Diese Ergebnisverbesserung dürfte auch Barclays in der überarbeiteten Bewertung berücksichtigt haben, auch wenn die Kapitalmarktmitteilungen selbst keine explizite Verbindung zwischen den beiden Ereignissen herstellen.
Andere Häuser hatten sich bereits zuvor mit dem Rückversicherer befasst. DZ Bank bestätigte Mitte August ihre Einstufung „Kaufen“, während Berenberg und Jefferies den Titel mit „Hold“ einordneten. Goldman Sachs stufte die Aktie am 14. August auf „Neutral“ ein. Diese Einschätzungen liegen inzwischen mehrere Wochen zurück und spiegeln damit eher die Stimmungslage vor der jüngsten Kurszielanhebung wider als den aktuellen Stand.
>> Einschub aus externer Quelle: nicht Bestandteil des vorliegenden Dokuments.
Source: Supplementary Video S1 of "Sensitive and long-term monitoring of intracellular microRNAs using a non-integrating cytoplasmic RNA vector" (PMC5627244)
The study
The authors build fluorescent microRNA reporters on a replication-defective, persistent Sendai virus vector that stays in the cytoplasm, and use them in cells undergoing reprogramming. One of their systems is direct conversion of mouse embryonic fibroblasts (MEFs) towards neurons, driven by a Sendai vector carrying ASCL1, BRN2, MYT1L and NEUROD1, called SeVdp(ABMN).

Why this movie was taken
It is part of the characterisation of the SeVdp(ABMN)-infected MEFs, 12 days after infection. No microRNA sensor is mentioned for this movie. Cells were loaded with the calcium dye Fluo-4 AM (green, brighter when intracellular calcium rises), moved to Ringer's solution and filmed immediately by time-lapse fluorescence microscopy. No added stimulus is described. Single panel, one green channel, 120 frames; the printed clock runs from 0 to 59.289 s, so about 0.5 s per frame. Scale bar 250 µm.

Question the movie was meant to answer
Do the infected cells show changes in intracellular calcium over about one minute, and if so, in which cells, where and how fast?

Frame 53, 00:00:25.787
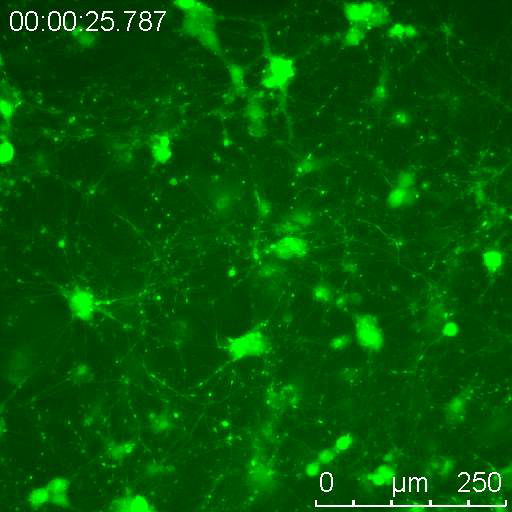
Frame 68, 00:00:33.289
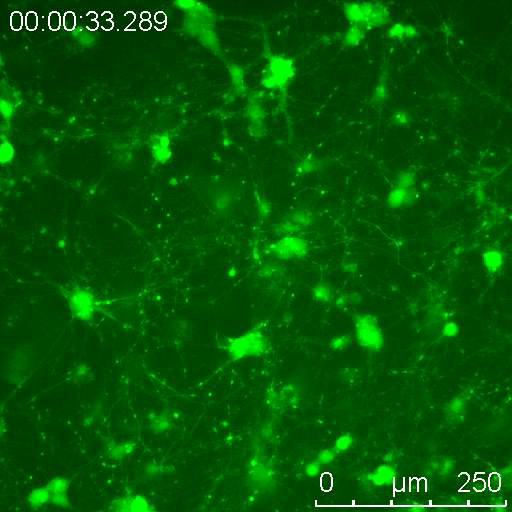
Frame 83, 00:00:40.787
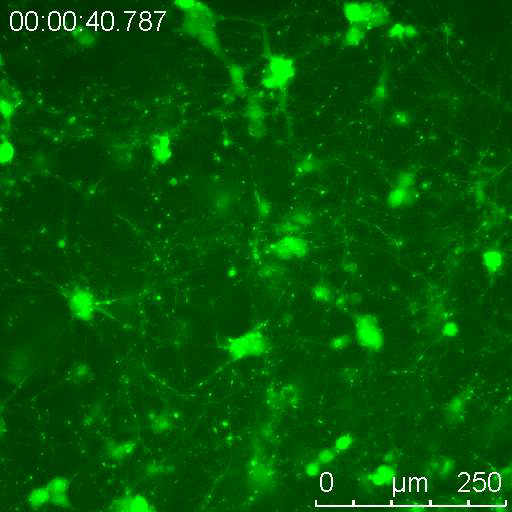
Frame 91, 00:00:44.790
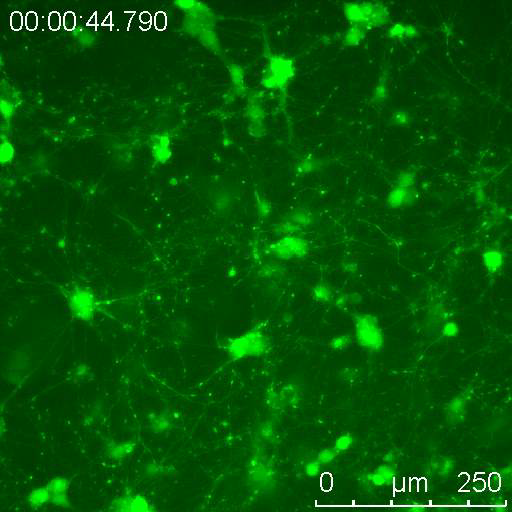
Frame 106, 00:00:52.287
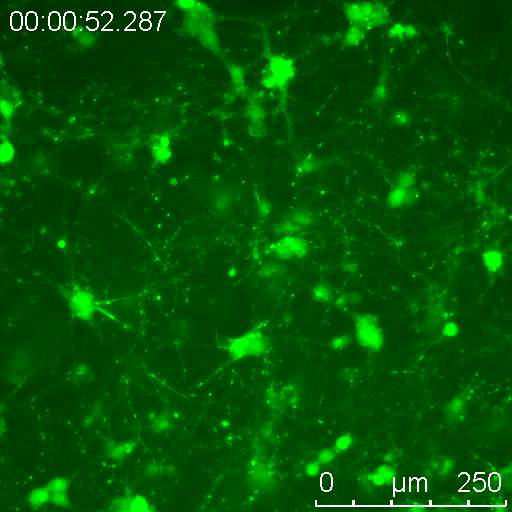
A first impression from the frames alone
Two touching cells alternate strictly for about 22 s and may be coupled, not independent. Seen, by combining the peak times in the notes: from 27.8 to 50.3 s the two bodies take turns without a miss. The first peaks at 27.8, 31.8, 35.8, 40.3, 43.8 and 49.8 s. Its neighbour peaks at 30.3, 34.3, 37.8, about 41.8, about 46.5 and 50.3 s. Before this the first body fired alone for about ten seconds while the neighbour was silent; after 50.3 s the neighbour fires twice in a row (50.3, about 53 s), so the pattern breaks. The notes read 'out of step' as independence, but unbroken alternation could also come from mutual inhibition, a shared input with refractoriness, or weak electrical coupling. Caution: two independent cells with a similar period of about 4 s can alternate by chance, and the lag from neighbour to first body lengthens (1.5, 1.5, 2.5, 2.0, 3.3 s), which favours drifting oscillators. The contact sheets are too sparse to re-measure every peak.

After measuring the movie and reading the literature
Two touching neuron-like cells alternate calcium pulses, probably by chance
In one pair of touching cells in a culture of fibroblasts turned into neurons, calcium pulses really do take turns for 12 pulses in a row, but two unconnected cells of similar rhythm would do this by luck, and the one hint of a link (9 of 12 pulses of the second cell come 2.0-2.5 seconds after the first) does not hold up in every test.

What cannot be settled comes first: this is one pair of cells in one minute of film, with no repeat, no stimulation and no blockers, so coupling and its mechanism are untested. The test that keeps slow changes in B's rhythm went against a link (p 0.13).

What is seen is solid. In a culture of mouse fibroblasts being converted to neurons, two touching bodies pulse with calcium. A fires at 27.3, 31.4, 35.2, 39.1, 43.4 and 49.1 s and B at 29.5, 33.7, 37.5, 41.4, 45.6 and 49.6 s, twelve events taking turns. Light leakage is about 1%, and the same trains appear within one frame in thin neurites far from the bodies. A's train maps onto a branched pattern and B's onto one long arc, probably axons of two cells, which is inference.

Taking turns is no evidence of a link. Independent 4 s rhythms alternate at least this long in 96% of simulations, and shuffling the intervals of both cells does so 47% of the time. Three of 12 B onsets nearly coincide with A, which strict mutual inhibition should prevent, and the lag from B to A does not cluster (best 6 of 15, p 0.17 or more). B was not silent earlier.

A different hint appeared. Nine of 12 B onsets come 4-5 frames (2.0-2.5 s) after A. Jittering B gives p 0.001-0.003 and shuffling 0.01-0.02; it is the strongest of 30 ordered pairs, and 4 of 7 onsets outside the run agree (1.6 expected, p 0.045). Against it: onsets read from the remote neurites give 8 of 12, with shuffle p 0.056-0.071; circular shifts give 0.04-0.08; regular independent oscillators give 0.02-0.61; 6 of 15 A events have no follower at that delay; and the delay was chosen after looking.

I judge independent rhythms most likely (about 75%) and one-way influence of A on B the leading rival (about 15%). The authors report only 'rapid calcium dynamics' and Fig. 2 and the supplement plot no calcium data. The two other movies opened are multi-day EGFP recordings. The nearest opened work shows asynchronous firing between bursts in cortical cultures, evoked responses in cells made with the same factors and antiphase bursting in a model with imposed inhibition. What is left as new is one alternating pair with a possible fixed delay; I found no matching report.

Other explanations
1. One-way influence of A on B after 2.0-2.5 s (rebound after inhibition, pacemaker reset, slow transmitter). About 15%. For: 9 of 12 B onsets (8 of 12 from remote neurites); 4 of 7 outside the run; smallest jitter p of 30 ordered pairs in whole frames (0.0015, next 0.064; roughly 0.045 after correction for 30); B intervals follow A's in the run (r 0.94, only 4 pairs). Against: 6 of 15 A events have no B onset at that delay (3.69, 7.10, 15.01, 19.04, 24.43, 49.10 s); rhythm-preserving tests are mostly not convincing; the delay is very long for a fast synapse.
2. Mutual inhibition. About 4%. Against: 3 near-synchronous onsets; B to A lags do not cluster in whole frames (best 6 of 15, jitter p 0.17-0.25, shuffle p 0.37; remote 5 of 15, p 0.48 or more); A fires regularly while B is silent.
3. Common input with refractoriness, or gap junctions. About 5%. For: 3 of 12 near-coincident onsets. Against: different trains, most onsets far apart. Untested by blockers.
4. Artefact (bleed, saturation, compression, lighting). Under 1%. Against: about 1% leakage; same trains in remote neurites; none of 10 time-shifted null maps has more than 2 pixels above r 0.4, versus 6,485 (A) and 1,208 (B).
5. Dye-induced spiking may contribute to each rhythm (Fluo-4 can do this in SCN cells, PMC2835761); not testable here, and it would not explain a relation between cells.

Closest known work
Nearest opened: PMC3866384 (read in passages), cortical cultures with fairly regular bursts and sparse asynchronous firing between them. Same kind of spontaneous activity; no alternating pair in the passages read.
PMC4021617 (read in passages): marmoset fibroblasts converted with the same four factors, Fluo-4 AM; responses were evoked by KCl or field stimulation. No alternation in the passages read.
PMC10884300 (read in passages): model of antiphase bursting in two reciprocally inhibitory neurons; there the coupling is imposed.
PMC2835761 (read in passages): Fluo-4 loading can induce calcium spikes in SCN neurons; a caution.
PMC5627244 (source, read in passages): 'rapid calcium dynamics' only.
PMC12607754 (abstract opening only, not opened): synchronous oscillations near 0.2 Hz in human LUHMES neurons, gap-junction based by title.
Left as new: one pair of fibroblast-derived cells with a 12-event alternation and a possible fixed A to B delay. No matching report was found in 10 searches of the open literature.

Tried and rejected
Alternation as evidence of coupling: common by chance.
A 0.06 s lag precision: finer than the 0.5 s sampling. Continuous-time p values (0.0007 and below) were replaced by whole-frame tests, since half-rise times are partly quantised.
Single-frame lag bin: p 0.07-0.24, not significant.
My first report gave a continuous-time result for B to A; it is now redone in whole frames: no clustering (soma p 0.17-0.37, circular 0.66).
Remote-neurite onsets: weaken the A to B hint to 8 of 12 and shuffle p 0.056-0.071.
Within-block shuffle of B only: p 0.13.
Method check: the jitter test detects 91% of simulated locked pairs and passes 7% of independent ones at p 0.05, 1.3% at p 0.005, so it is sensitive and slightly liberal.
Circular shifts of 50-55 frames match the observed count.
First seed plot failed from an indexing bug, redone.
Not possible: propagation direction at 0.5 s per frame.

Rückkaufprogramm läuft parallel weiter
Während sich die Analysten mit der Bewertung beschäftigen, treibt die Münchener Rück ihr Aktienrückkaufprogramm unbeirrt voran. Die zweite Tranche mit einem Volumen von bis zu 1,449796882 Milliarden Euro läuft seit Ende August und soll bis spätestens Ende Januar 2027 abgeschlossen sein.
Insgesamt ist das Gesamtprogramm auf maximal 2,25 Milliarden Euro angelegt, abgeschlossen werden soll es spätestens zur nächsten ordentlichen Hauptversammlung am 29. April 2027.
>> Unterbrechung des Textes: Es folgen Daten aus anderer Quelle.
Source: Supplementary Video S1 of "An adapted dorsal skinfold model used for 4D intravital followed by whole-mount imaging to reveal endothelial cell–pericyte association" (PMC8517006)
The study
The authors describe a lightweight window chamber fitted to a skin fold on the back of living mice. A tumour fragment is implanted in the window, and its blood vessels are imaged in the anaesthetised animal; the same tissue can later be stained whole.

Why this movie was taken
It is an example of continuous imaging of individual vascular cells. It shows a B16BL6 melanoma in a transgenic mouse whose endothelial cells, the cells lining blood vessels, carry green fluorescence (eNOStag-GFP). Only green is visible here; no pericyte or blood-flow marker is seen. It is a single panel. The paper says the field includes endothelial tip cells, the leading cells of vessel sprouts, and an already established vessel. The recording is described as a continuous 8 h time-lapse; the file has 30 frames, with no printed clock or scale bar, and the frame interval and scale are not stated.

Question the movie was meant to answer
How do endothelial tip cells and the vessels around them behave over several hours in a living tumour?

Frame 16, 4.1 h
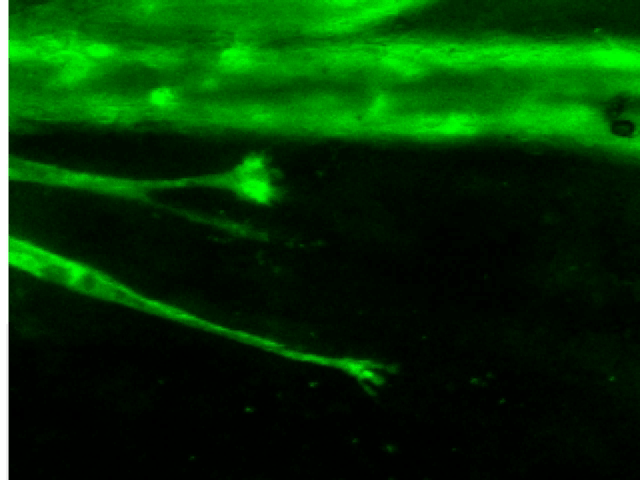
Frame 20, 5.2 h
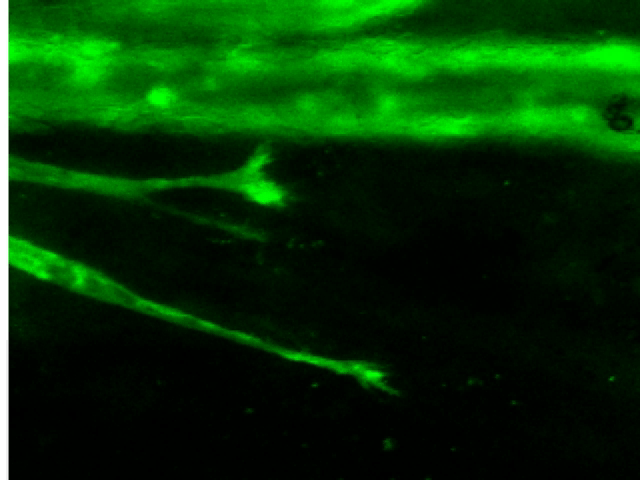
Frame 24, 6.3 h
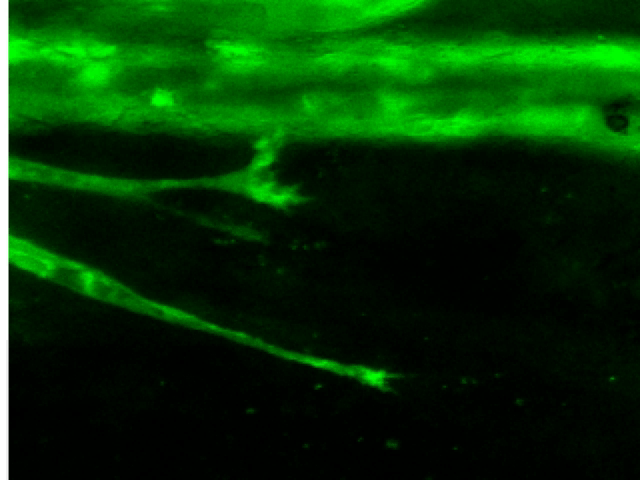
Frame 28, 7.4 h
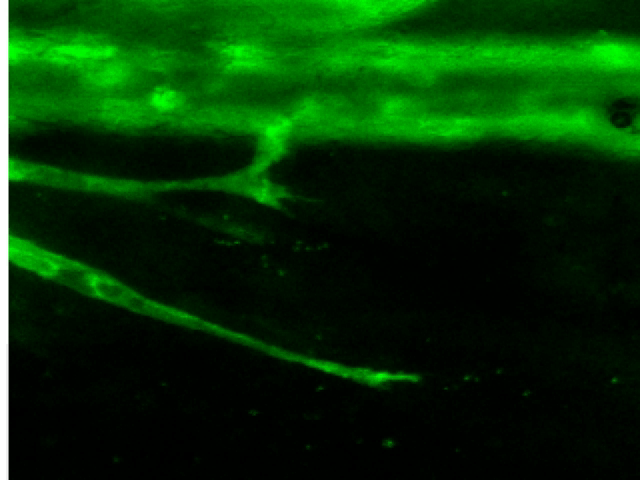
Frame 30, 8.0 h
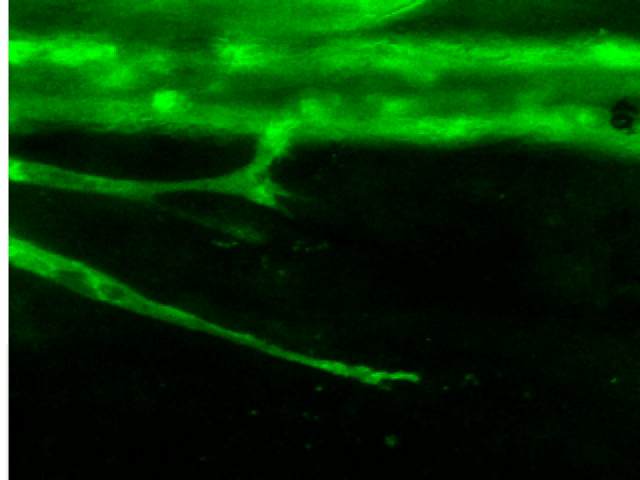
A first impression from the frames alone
A bright patch creeps along the established vessel wall while other landmarks stay put. The notes say the vessel's bright spots hold their spacing. In the close-ups this diffuse patch moves along the vessel in the direction the sprouts grow, from about 4.7 h to 8.0 h. Its gap to the round bright spot shrinks by roughly a third or more, while that spot and the sprout's fork point shift only slightly, so tissue drift does not explain it. The bright bridge in the unbranched stalk moves the same way over a similar period. Inference: an endothelial cell, or its eNOS-GFP-rich Golgi region, may be moving within the wall of a vessel that looks inactive from outside. The vessel could then be remodelling internally even though it sends out no sprout. A labelled cell on the wall, or a depth change revealing different parts of a tilted cell, could look the same.

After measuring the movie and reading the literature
One bright patch creeps along a tumour vessel
In one living mouse tumour, one bright patch on the wall of an established blood vessel crept along it for about five hours while most nearby patches moved far less; a lining cell moving inside the wall is likely, but cell identity was not tested.

What cannot be tested comes first: this movie has no z-stack, nuclear or junction marker, flow tracer or scale. Whether the patch is a cell, an endothelial cell or its Golgi alone is inferred.

The wide vessel carries several bright GFP patches. In this mouse line GFP sits in endothelial Golgi and membrane, so patches plausibly mark lining cells. The reader reported one patch creeping along the wall while other landmarks stay.

The shift is there, in one patch of one vessel in one movie. Its gap to the round spot falls from 74 to 44 px over frames 18-30, and from 99 px at frame 12. After registration to that spot, four row bands move 42-47 px. Of 10 reliably tracked neighbouring patches, eight move 10 px or less and two move 14 and 19 px the same way. The edge of the bright block just above stays at x=111-117, which speaks against drift or stretching. The motion pauses over frames 22-26, so it is not steady.

Some measurements oppose this reading. An unrestricted tracker slipped, probably to the upper wall, and did not follow a steady path. One moving blob beats two fixed blobs at two of four widths, ties at one and narrowly loses at one; three fixed blobs, a more flexible model, fit better at all four. Several fixed patches appearing in turn, as focus or vessel roll changes, therefore remains possible. The patch also changes shape and fades. Grid templates on the streaky upper wall gave some large shifts.

Two of the reader's supports are weaker. The fork moves 11 px, and the stalk's bridge travels with a shaft that shifts about 20 px.

I favour an endothelial cell moving within the wall, at about 55%. Its displacement is of the order of the longest sprout tip's, 39 px relative to the same spot. Direction relative to flow and any link to the nearby sprout contact are untested. Movie S2 has no comparable vessel.

The paper describes S1 only as tip cells branching and re-connecting. Figs 7-10 and the supplement do not show this event. The group's earlier paper defined phalanx cells by absence of movement. The nearest opened result is the wounded cornea, where 13.7% of endothelial cells in lumenised vessels migrated and 67.3% stayed still. What is left as new is one candidate in a tumour vessel at ~17 min sampling. My five searches of open papers found no tumour equivalent.

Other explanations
- Golgi repositioning or shape change within a cell that stays. For: streak becomes blob and fades. Against: 42-47 px is about two round-spot widths, long for this though endothelial cells are elongated. About 18%.
- Depth change or vessel roll revealing an oblique structure, or several fixed patches in turn. For: oblique start, three-fixed fit better at all widths, pause. Against: after y-registration all four row bands still move 42-47 px; the upper-wall edge at the same x stays; kymograph band looks continuous. Needs a z-stack; the sharpness measure was uninformative. About 17%.
- GFP-bearing non-endothelial cell crawling on the wall. For: no identity marker. Against: slow for a leukocyte; as diffuse as neighbouring patches. About 7%.
- Tissue drift or local strain. For: fork +11, sprout shaft +20 over 18-30; two surveyed patches +14 and +19. Against: upper wall just above +2, spot +6, top stripe +4. About 3%.

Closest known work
- PMC6045577 (passages opened), nearest: wounded mouse cornea, bright endothelial somas in lumenised vessels tracked against static neighbours, generally 24 h apart: 67.3% static, 13.7% migratory, 19.0% unclear. Same: endothelial movement inside vessels among static neighbours. Left as new here: one candidate in a melanoma vessel, sampled about every 17 min; flow unknown, identity unproven.
- PMC6018425 (passages opened): same group and mouse line; GFP in Golgi and membrane; phalanx cells defined as not moving over 12 or 24 h. Differs: emphasises quiescence in established vessels.
- PMC4401640 (abstract only): polarised endothelial migration in developmental vessel regression.
- PMC6119192 (abstract only): junction-based lamellipodia drive endothelial rearrangement in vivo.

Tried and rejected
- Whole-image phase correlation: ~0 in x along the axial vessel; landmarks used.
- Laplacian sharpness: too insensitive.
- Grid templates: at y=76, x=40 and 80 gave +41 and +46, and x=160-280 gave +2 to +4. At other grid points there were large shifts, some with poor matches and some not: y=54 gave +27, +30, +43, +32 at x=200, 280, 480, 520 (NCC 0.59-0.88); y=98 gave -21 at x=280 (0.93) and +21 at 480 (0.65). The surveyed peaks do not show these sizes, but streaky upper-wall texture is not reliably static.
- Survey seeds at frame 18: several large shifts of either sign, mostly with failed round trips; one at (56,469) moved -31 with round-trip error 0, probably capture by a neighbour.
- Unrestricted 2D patch tracking: failed.
- Second mover near x=380: 376 to 389 in one tracker, ~0 in another; not counted.
- Link with the nearby anastomosis: not testable.

In der vergangenen Woche erwarb der Rückversicherer nach eigenen Angaben binnen weniger Handelstage fast 120.000 eigene Aktien über Xetra zu Kursen zwischen rund 511 und 518 Euro. Solche Rückkäufe stützen erfahrungsgemäß den Kurs, indem sie das Angebot am Markt verknappen – ein Effekt, der sich in der moderaten, aber stetigen Kursentwicklung der vergangenen Wochen widerspiegeln könnte.
Was die Kursziel-Anhebung für Anleger bedeutet
Der Titel notiert derzeit rund 8,6 Prozent unter seinem 52-Wochen-Hoch von 575,40 Euro, das im Oktober vergangenen Jahres markiert wurde. Gleichzeitig liegt der Kurs gut 20 Prozent über dem 52-Wochen-Tief.
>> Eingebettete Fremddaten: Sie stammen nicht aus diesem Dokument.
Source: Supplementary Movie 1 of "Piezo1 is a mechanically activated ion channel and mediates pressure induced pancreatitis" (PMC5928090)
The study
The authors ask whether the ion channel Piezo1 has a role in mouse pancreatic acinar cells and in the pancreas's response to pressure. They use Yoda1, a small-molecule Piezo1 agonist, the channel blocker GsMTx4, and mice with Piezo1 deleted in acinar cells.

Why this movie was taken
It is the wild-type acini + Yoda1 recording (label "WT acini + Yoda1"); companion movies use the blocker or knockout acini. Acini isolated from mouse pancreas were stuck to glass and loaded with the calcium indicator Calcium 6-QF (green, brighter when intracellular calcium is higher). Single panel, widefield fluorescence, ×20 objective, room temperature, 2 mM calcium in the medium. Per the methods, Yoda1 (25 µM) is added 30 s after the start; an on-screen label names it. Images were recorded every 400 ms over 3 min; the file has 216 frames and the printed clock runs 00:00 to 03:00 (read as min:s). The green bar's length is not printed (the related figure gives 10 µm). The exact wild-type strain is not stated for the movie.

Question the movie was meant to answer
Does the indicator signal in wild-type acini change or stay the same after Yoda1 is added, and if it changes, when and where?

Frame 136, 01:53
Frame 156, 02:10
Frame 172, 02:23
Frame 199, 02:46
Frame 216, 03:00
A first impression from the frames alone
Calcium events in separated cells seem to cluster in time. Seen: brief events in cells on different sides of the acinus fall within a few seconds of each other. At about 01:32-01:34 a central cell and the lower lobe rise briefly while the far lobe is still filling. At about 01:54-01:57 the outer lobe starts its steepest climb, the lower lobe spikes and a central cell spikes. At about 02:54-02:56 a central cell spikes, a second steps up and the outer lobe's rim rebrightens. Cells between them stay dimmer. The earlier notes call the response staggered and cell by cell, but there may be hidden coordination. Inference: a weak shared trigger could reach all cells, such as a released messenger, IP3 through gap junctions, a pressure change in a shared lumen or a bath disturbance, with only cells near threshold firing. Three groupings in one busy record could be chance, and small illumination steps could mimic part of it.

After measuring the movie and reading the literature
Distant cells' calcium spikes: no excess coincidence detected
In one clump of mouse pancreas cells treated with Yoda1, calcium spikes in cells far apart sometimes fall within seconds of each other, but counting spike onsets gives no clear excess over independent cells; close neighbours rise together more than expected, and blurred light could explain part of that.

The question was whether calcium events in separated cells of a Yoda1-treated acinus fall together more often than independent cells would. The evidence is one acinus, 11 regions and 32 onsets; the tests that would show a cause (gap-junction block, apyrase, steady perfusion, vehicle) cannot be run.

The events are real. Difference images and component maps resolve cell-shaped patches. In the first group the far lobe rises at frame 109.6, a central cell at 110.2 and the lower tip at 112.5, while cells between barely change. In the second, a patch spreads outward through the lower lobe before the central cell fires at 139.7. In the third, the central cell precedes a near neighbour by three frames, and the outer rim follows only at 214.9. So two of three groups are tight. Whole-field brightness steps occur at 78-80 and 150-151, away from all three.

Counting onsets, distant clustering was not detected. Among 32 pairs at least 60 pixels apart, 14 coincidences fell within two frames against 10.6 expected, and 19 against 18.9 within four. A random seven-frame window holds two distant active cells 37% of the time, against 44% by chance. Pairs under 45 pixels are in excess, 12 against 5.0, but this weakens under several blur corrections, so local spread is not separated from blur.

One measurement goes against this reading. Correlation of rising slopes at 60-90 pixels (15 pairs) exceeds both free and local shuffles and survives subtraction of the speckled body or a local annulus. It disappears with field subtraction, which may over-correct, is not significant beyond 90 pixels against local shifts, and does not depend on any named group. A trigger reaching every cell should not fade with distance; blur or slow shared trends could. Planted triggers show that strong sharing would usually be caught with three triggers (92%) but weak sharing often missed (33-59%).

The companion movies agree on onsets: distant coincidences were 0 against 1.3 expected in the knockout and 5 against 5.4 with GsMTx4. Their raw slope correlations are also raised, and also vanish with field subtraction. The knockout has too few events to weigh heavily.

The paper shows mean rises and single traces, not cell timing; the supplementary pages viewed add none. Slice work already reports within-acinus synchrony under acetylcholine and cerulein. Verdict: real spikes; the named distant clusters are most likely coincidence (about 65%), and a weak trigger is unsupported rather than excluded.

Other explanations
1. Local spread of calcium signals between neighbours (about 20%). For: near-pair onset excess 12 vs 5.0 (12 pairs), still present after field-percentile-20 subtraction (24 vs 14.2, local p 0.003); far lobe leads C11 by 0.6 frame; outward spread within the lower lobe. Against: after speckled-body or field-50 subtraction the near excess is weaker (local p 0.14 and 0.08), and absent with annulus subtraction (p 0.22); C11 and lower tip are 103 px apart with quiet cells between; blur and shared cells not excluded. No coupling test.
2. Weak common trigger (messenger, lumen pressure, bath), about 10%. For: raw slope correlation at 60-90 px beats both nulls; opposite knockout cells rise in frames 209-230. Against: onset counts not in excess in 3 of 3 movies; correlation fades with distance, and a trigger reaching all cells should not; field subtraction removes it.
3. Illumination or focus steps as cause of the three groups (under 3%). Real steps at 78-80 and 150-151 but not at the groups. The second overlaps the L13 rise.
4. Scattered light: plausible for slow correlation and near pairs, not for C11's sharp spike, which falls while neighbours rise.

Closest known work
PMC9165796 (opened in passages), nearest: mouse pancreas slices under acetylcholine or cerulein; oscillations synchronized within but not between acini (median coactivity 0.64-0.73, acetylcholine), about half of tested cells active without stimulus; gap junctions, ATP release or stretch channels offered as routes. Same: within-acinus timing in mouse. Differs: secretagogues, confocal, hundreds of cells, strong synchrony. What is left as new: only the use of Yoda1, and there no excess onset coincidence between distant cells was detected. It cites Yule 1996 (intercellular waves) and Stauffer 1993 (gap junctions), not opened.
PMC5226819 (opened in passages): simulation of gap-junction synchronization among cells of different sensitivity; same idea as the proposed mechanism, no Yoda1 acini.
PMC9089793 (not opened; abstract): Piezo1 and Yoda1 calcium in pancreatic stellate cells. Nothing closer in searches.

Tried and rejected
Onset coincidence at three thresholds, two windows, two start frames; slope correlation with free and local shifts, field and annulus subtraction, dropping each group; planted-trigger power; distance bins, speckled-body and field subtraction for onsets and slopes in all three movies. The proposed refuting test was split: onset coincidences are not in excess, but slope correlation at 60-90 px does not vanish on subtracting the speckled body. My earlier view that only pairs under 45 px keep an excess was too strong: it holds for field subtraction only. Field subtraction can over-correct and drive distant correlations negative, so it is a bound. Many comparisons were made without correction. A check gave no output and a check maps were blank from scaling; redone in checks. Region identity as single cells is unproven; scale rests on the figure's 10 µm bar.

Mit einem Abstand von 2,6 Prozent zum 50-Tage-Durchschnitt bewegt sich die Aktie in einem moderat positiven Trend, den auch das neue Barclays-Kursziel unterstreicht.
Für Anleger ergibt sich damit ein zweigeteiltes Bild: Auf der einen Seite ein optimistisches Kursziel von einem der aktivsten Beobachter des Titels, auf der anderen Seite eine zurückhaltendere Einschätzung von RBC. Die laufenden Aktienrückkäufe und die solide Ergebnisentwicklung im zweiten Quartal liefern der optimistischeren Sichtweise zusätzliches Gewicht.